(Saved data entries)
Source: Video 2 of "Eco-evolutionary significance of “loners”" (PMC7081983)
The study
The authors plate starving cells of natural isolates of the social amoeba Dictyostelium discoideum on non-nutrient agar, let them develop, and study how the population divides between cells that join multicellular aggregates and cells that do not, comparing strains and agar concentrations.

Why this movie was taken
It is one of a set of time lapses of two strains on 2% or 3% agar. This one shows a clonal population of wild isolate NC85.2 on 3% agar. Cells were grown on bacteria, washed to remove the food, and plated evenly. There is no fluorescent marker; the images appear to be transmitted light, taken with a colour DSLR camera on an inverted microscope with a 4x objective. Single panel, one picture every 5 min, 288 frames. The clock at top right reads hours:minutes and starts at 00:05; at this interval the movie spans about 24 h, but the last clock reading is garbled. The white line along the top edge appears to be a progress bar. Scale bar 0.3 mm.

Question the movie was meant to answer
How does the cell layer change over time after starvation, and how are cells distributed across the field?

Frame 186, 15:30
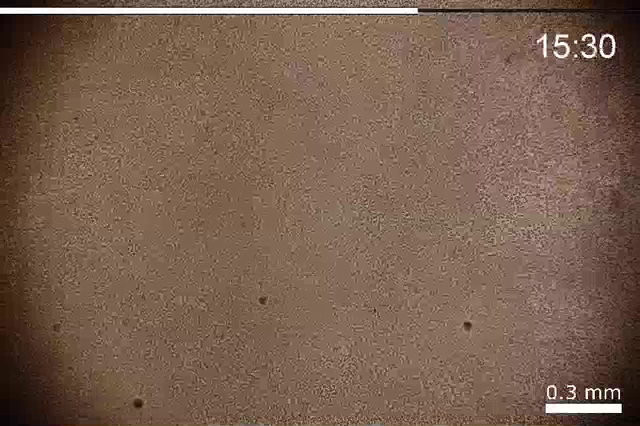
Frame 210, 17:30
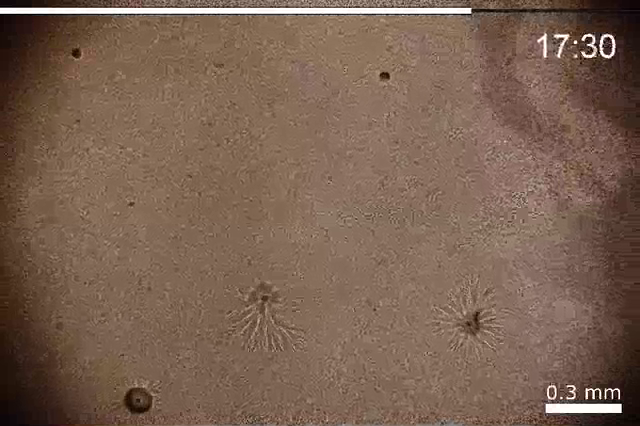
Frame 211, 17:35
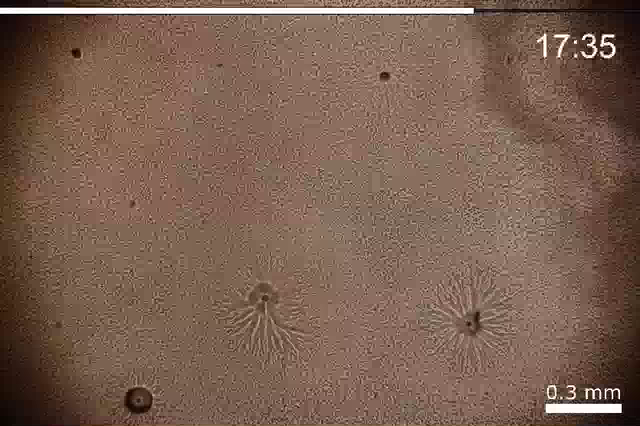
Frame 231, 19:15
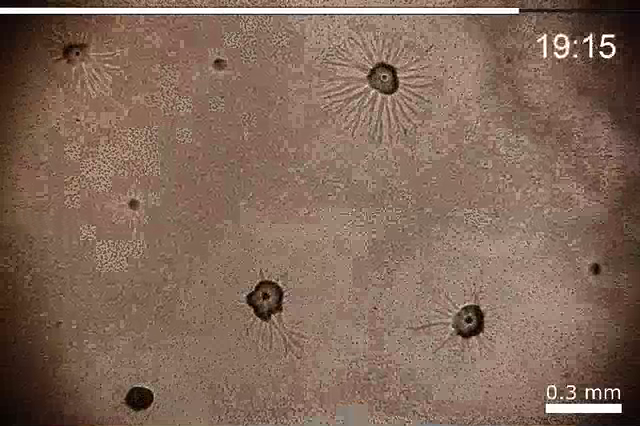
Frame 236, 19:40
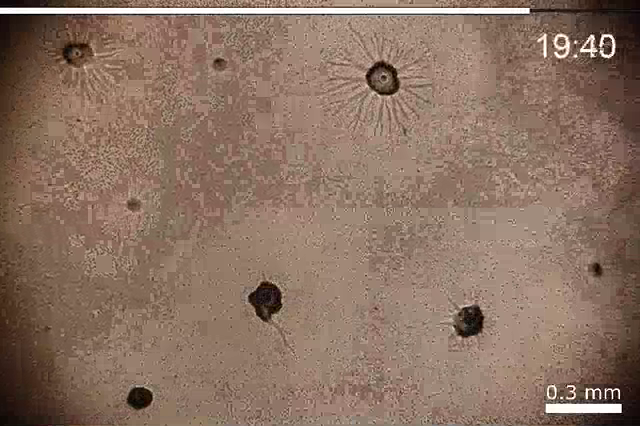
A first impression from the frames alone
A compact knot sits for about one to two hours before its streams or mound growth begin. Seen: each centre first appears as a dark spot of a few tens of micrometres and stays almost unchanged before visible recruitment. Approximate lags from the frames and notes are 14:50 to 16:10 (lower-left), 15:00 to 16:30 (right), 15:30 to 16:30 (lower-middle), 16:50 to 18:10 (upper-middle), 16:50 to 18:40 (upper-left) and longer for the left-hand body. Known: in textbook aggregation a signalling centre organises streams, and the aggregate then grows as cells arrive. Inference: here a small adherent knot seems to come first and may have to mature or reach a threshold before it can recruit over a distance. One caution is that the notes find slow drift toward the lower-middle body during its lag, so weak recruitment may begin earlier.

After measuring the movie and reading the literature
Dark knots come before slime-mould mounds swell
In all eight centres measured in this film a small dark knot appeared two to three hours before the mound swelled, but at the one centre with a sharp close-up the surrounding cell carpet was already thickening before the knot could be seen, so at that centre the knot was probably not the start of gathering.

Starving amoebae gather toward scattered centres, form streams and heap into mounds. The first reader proposed that each centre begins as a dark knot that sits unchanged for one to two hours and must mature before recruiting. The decisive tests, inward cell flow at most centres and knot removal, cannot be run on these pictures.

The order of visible events is real. In 8 of 8 measured centres a knot precedes the mound, by 115-200 minutes (mean 159, SD 33). Knot onset varies more (SD 85 minutes), so the lag is fairly steady, as the first reader's idea would also predict. In the three other wide-field movies 8 of 10 measured centres show the same order with lags of 60-135 minutes; two S4 centres form as pale discs without a dark knot.

Two parts of the description need correction. Most knots grow during the lag (1.4 to 2.5-fold per hour), although three are rather flat and two shrink late in area. Streams also look later than they are: around the upper-middle centre they are absent in frame 210 and present in frame 211, a compression refresh frame.

One centre can be examined closely. Template matching puts close-up S6 in the lower-middle territory. There the cell carpet closes up from frames 152-172, out to about 300 um, while the knot is first detected at frame 177. Close-up S5 shows no comparable change then. Streams show in S6 by frames 188-193, before they are visible in the wide view.

This is 1 of 8 centres. A coarser measure in the other movies found early thickening before the knot at 3 of 8 knot-first centres and not at 5, so no general rule is shown. In S6 itself the outer zone does not clearly empty until about frame 176, so the first thickening may be flattening rather than arrival.

The best reading is ordinary aggregation in which density rises before streams, the sequence described in PMC6478855; I put it at 80% for this centre and 60% for the movie's centres in general. A knot that must mature first stays possible, at about 25%. The claim that knots must mature is not supported; it is contradicted at one centre and untested at seven.

The source paper does not report knot timing in the text passages, S1 Fig, Figs 1-2 or S1 Text examined; S2-S4 Figs were not opened. What is left as new is a steady 2.7-hour interval in one movie.

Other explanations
1. The knot forms first and must mature or reach a threshold before recruiting: about 25% as a rule for S2. For: steady lag, r = 0.93, n = 8, and no early annulus drop at 5 of 8 centres elsewhere. Against: thickening to about 300 um before the knot at LM (1 of 1 close-up), growth during the lag, 2 disc-first S4 centres.
2. The lag is a compression artefact: about 5%. Compression delays visible streams, but the knot-to-mound lag holds in dark-area measurements in 4 of 4 wide-field movies.
3. Leftover plating clumps act as seeds: about 10%. Checked only at LM: a faint spot in frames 100-160 lies about 16 px (64 um) from the later knot and fades before it. Not checked at the other 7.
4. S6 contrast loss is defocus: unlikely, because it is graded with distance and S5 does not change in the same frames. S5 is an imperfect control: by its coordinates it lies roughly 260-280 um from two later centres (U2, LH), so it also shows that thickening did not reach that far ahead of those knots.

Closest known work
PMC6478855 (opened, keyword passages) is nearest: cells move periodically toward the centre, density rises over the first few waves, and streams then a mound follow. Same: crowding before streams. Differs: no knot-to-mound timing, no natural isolates. PMC6408547 (opened, keyword passages): simulated centres arise in denser areas; cites experiments with about 13 synchronised cells per centre. Same: local density first. Differs: a model, no dark knot. PMC6592521 (abstract only): streaming about 7 h, mounds about 10 h in wild type. PMC7081983 (source): no report in the passages read. Left as new: only the measured knot-to-mound interval in NC85.2 on 3% agar (n = 8, one movie).

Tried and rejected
Stream onset by eye in S2: rejected, compression hides streams. Cell-velocity tracking: not attempted, because at established cell speeds displacement in 5 min exceeds cell spacing; the decisive inward-flow test is therefore missing. Annulus contrast in S1, S3 and S4: a drop to <85% at S1 100 (knot 108), S4 upper-left 71 (85), S4 lower-left 68 (82), S3a 69 (67), S3b 89 (78), S4 right edge 148 (100), none at S4 upper-middle and bottom; inconsistent, compressed and sensitive to baseline, so it neither supports nor extends the LM result. For the S4 discs the area threshold fires after the discs are visible by eye. Leftover-clump origin: rejected for LM only. S6 also shows streams rounding into a disc at frames 203-207 and reforming by 212; not pursued.

# Goal of the exercise:
The lines above that hold the word "strains" are the ones to copy.

# Task result:
The authors plate starving cells of natural isolates of the social amoeba Dictyostelium discoideum on non-nutrient agar, let them develop, and study how the population divides between cells that join multicellular aggregates and cells that do not, comparing strains and agar concentrations.
It is one of a set of time lapses of two strains on 2% or 3% agar. This one shows a clonal population of wild isolate NC85.2 on 3% agar. Cells were grown on bacteria, washed to remove the food, and plated evenly. There is no fluorescent marker; the images appear to be transmitted light, taken with a colour DSLR camera on an inverted microscope with a 4x objective. Single panel, one picture every 5 min, 288 frames. The clock at top right reads hours:minutes and starts at 00:05; at this interval the movie spans about 24 h, but the last clock reading is garbled. The white line along the top edge appears to be a progress bar. Scale bar 0.3 mm.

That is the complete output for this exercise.